1.2.4.2. Overgeneralization
It occurs when the learner creates a deviant structure on the basis of other
structures in the target language. It generally involves the creation of one deviant
structure in place of two target language structures. Consequently, students
automatically apply rules wherein they are not allowed to. For example:
She will cries aloud.
He can speaks English well.
In the examples, the learners overgeneralize that the simple present tense „s‟
ending is required by the third person singular.
1.2.4.3 Ignorance of rule restriction
17

This types of errors involves the application of rules to contexts where the
learner does not apply. Here the learner fails to observe the restrictions of existing
structures. For example:

He asked to me about my family. (Correct: He asked me about my family)
She told to me her big problem yesterday.(Correct: She told me her big
problem yesterday)
He showed to me his new cars. (Correct: She showed me his new cars)
In this case, they should reduce „to‟ in the sentence “He asked to me”
because he applied the same preposition to different verbs.
1.2.4.4 Incomplete application of rules
This kind of error is converse of overgeneralization and represents the degree
of development of the rule required to produce acceptable sentences.

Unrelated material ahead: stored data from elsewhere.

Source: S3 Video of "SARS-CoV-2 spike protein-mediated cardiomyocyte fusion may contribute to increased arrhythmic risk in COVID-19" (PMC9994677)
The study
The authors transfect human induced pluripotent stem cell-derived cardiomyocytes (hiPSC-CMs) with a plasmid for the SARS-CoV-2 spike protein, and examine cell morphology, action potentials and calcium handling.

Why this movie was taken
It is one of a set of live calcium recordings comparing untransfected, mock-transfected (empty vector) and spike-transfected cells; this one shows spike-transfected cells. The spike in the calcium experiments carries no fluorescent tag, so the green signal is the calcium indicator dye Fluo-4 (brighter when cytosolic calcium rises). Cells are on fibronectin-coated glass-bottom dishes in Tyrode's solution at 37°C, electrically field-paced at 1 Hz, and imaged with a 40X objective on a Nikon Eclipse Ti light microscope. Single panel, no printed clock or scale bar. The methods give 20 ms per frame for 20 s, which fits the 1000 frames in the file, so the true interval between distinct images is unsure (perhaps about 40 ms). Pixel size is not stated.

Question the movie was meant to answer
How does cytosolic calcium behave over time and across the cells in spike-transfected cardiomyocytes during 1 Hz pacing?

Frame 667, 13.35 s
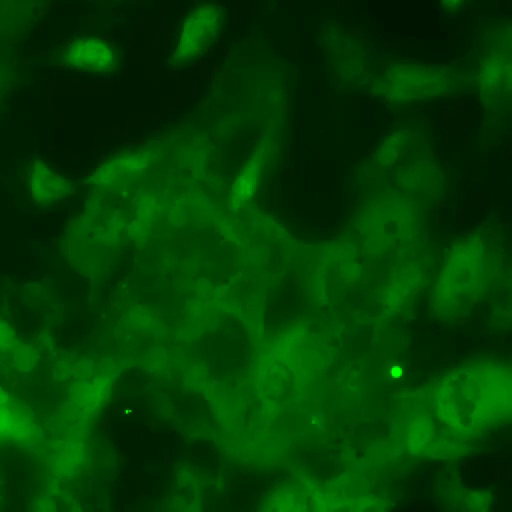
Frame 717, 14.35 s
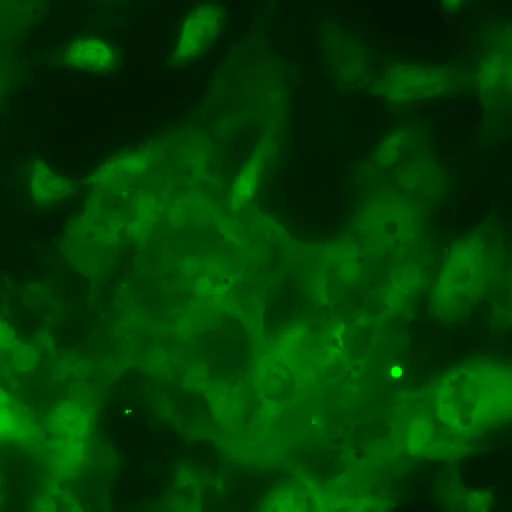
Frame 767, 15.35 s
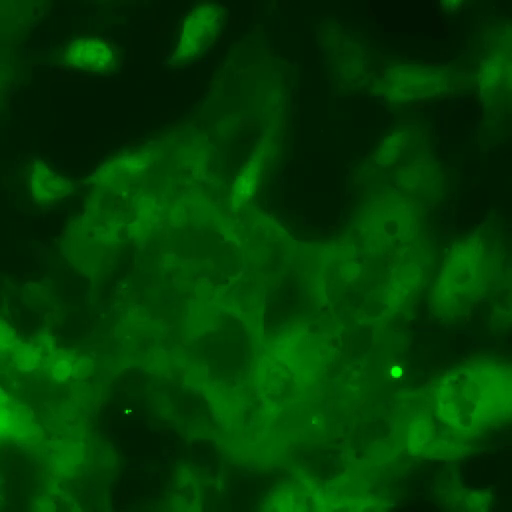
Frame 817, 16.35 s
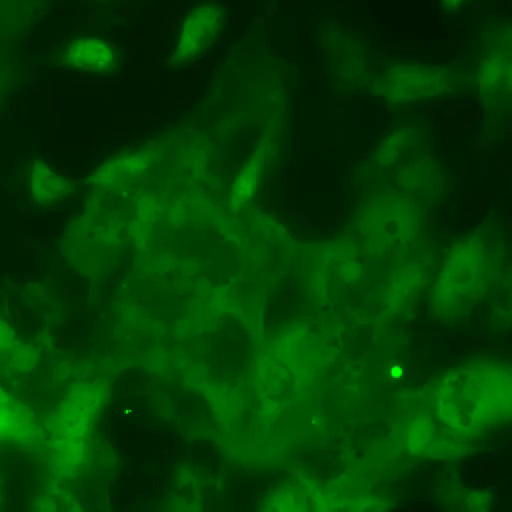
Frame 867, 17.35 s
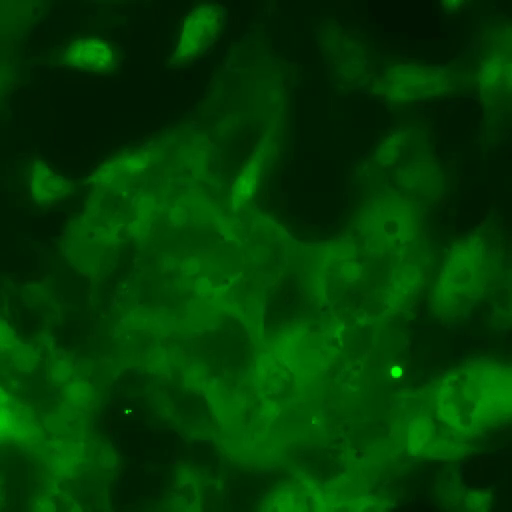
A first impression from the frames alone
Late calcium travels up and then back down a small patch over about 2.7 s, crossing stimuli like a slow circulating wave. Seen: signal is in the lower nuclei and lower strip (14.27 s), moves up to nuclei (14.51 to 14.85 s), stays in the upper nuclei (15.35 s), then lights nuclei farther down and the strip (15.75 to 16.35 s), which is still bright at 16.55 s. Upper nuclei light again near 17.2 s. The route outlasts two paced beats. Inference: a slow calcium wave may turn around inside shared cytoplasm, or pass between neighbours, with pacing only partly resetting it. A syncytium would give such a wave a continuous path. Independent releases in a chance order remain possible.

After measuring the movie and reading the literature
Calcium wave climbs, but no shown return
In one small patch of spike-transfected human heart cells, calcium crept slowly upward for about a second, but the apparent trip back down was mostly the next electrical beat lighting neighbouring zones nearly at once, and no repeating loop was found.

Tests that came out against a simple story first. The role swap between upper and lower zones happens in 1 of 18 consecutive beat pairs. The link between recovery time and response shrinks from 0.41 to 0.15 once calcium level at the beat is allowed for. Voltage, membrane identity and store refractoriness could not be tested.

The question was whether a calcium wave runs up a patch of spike-transfected cardiomyocytes, turns and runs back while pacing continues. The order of bright sites is as described, for one event in one movie.

The first leg is a slow spread. The lower zone lights with the 13.64 s beat; the rise reaches the middle at 14.16 s, N3 at 14.44 s and the edge of the upper zone at 14.64 s. A plane fit gives 0.99 upward, 81 px/s, R2 0.74.

The rest is not one travelling wave. The next beat lights the upper sheet and a separate bright cell almost together. N3 re-fires at 15.4 s from its lower/right edge, not from the bright upper nucleus N2. The strip and lower zone then light as a sheet on the 15.64 s beat, after which N3 rises once more from below. The apparent return is mostly the next beat exciting a different zone.

Uneven recovery may explain which zone answered here: at 14.6 s the lower zone, active 0.56 s earlier, did not respond, and one beat later the roles reversed. Across 137 blocks recovery time predicts response beyond beat-shifted nulls, but leftover calcium predicts it better (-0.63), and long intervals did not give larger responses. Cause stays open.

The circuit does not recur: no strict round trip, one looser pairing (P=0.071). A general detector found 3 reversed passages elsewhere in S3, 1 in S4 and none in S1, S2 or S5, so brief reversals of slow spread may occur in spike-transfected fields, though not as the claimed route. Off-beat onsets are 2.9% here and under 0.1% in the untransfected and mock movies, one movie each.

The paper already reports slow tsunami waves, sparks and lost pacing, without this local timing. Late, short-range release that depends on recovery is known in ordinary heart cells. What remains new is one local event, of modest interest. Membrane and nuclear stains, voltage imaging and a pause in pacing would settle whether these zones share one cytoplasm and why they miss beats.

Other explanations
1. A slow wave that turns and returns (about 8%). For: one up-then-down ordering; N3 fires before the beat that lights the lower zone; 3 reversed passage pairs exist elsewhere in S3 and 1 in S4. Against: N3 starts at its lower/right side, the lower zone lights as a sheet on the beat, no strict round trip, P=0.071, and the reversal detector does not flag this event. A path out of focus is not excluded.
2. Independent spontaneous releases in chance order plus pacing (about 20%). For: upward order occurs once (beat-shift P=0.41), order varies, role swap 1 of 18. Against: N3-mid (r 0.61) and N2-N3 (r 0.49, N3 later by 0.12 s) residual correlations exceed all beat-shift nulls (maxima 0.36, 0.32); up leg is graded (R2 0.74). But other pairs did not exceed their null (N2-mid 0.26 against 0.45; N3-P 0.28 against 0.29), and blurred light may be shared between neighbours.
3. Drift, focus or video coding (under 3%). For: visible blocks, uncertain frame interval. Against: drift 0.1 px or less, beat-locked timing, peak dF/F about 0.3-0.9, near absence of off-beat onsets in controls.
4. One syncytium or coupled separate cells: cannot tell; both fit.

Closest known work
Nearest opened: PMC9994677 (source): same movie; slow waves, sparks and failed pacing are already reported. Left as new: the timing and direction of one small local event.
PMC5796647 (Fowler 2018, opened by passages): late sparks and short ripples in single ventricular myocytes depend on recovery from refractoriness; ripples about 114 um/s over short distances. Similar: late, short-range release after a beat. Differs: confocal, single cells; recovery was tested there and only correlated here.
PMC6062622 (opened by passages): rat trabeculae with waves between paced beats that differ between neighbours, then synchronise. Differs: separate cells, with isoproterenol and caffeine.
PMC5071909 (opened by passages): theory of alternans from randomness, recruitment and refractoriness. No syncytia.
PMC8610601 (opened by passages): spike-driven fusion of hiPSC-CMs; passages returned contain no calcium mapping.
PMC3877395 (abstract only): spatially out-of-phase alternans, tissue model.

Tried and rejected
Path kymographs, activation maps with plane fits, mean-beat subtraction, ordered sequences against 2000 beat-shift surrogates, lagged residual correlations, recovery-response curves with beat-shift nulls and a partial correlation, zone-by-zone responses on 19 beats, off-beat onset counts and a reversal detector in five movies. Rejected: a repeating circuit; descent from N2 at 15.4 s; drift; and my own earlier idea of zones alternating regularly (1 swap in 18 beat pairs). The residual-variance map was dropped as a comparison because decline in S2 and slow tsunamis in S4/S5 inflate it. No um/s speed is given as pixel size is unknown. The round-trip test rests on one event; the reversal detector has no planted positive control and the claimed route is narrow for its window, so its zero in this window is weak.

It involves a
failure to fully develop a structure. Thus learners of L2 English use declarative
word order in questions (for example, “You like to sing?”) in place of interrogative
word order (for example, “Do you like to sing?”). This type of intralingual error
corresponds to what is often referred to as an error of transitional competence
(Richards, 1971).
1.2.4.5 False concepts hypothesized
The last category of intralanguage error sometimes called semantic error is
false concepts hypothesized. It derives from incorrect comprehending of distinction
in the target language. These particular errors are the result of poor gradation of
teaching items. The form „was‟ for example, may be interpreted as the marker of the
past tense, as in “one day it was happened”.
1.2.5 Error Analysis in second language acquisition.
Errors are now viewed as natural and important part of learning process
because they can yield information about language. This positive attitude towards
errors is especially important in the wake of the Communicative Language Learning
and Teaching. Many researchers on errors in second language learning have been
done by several scholars like Corder (1967), Richard (1992), and Spelunker (1992).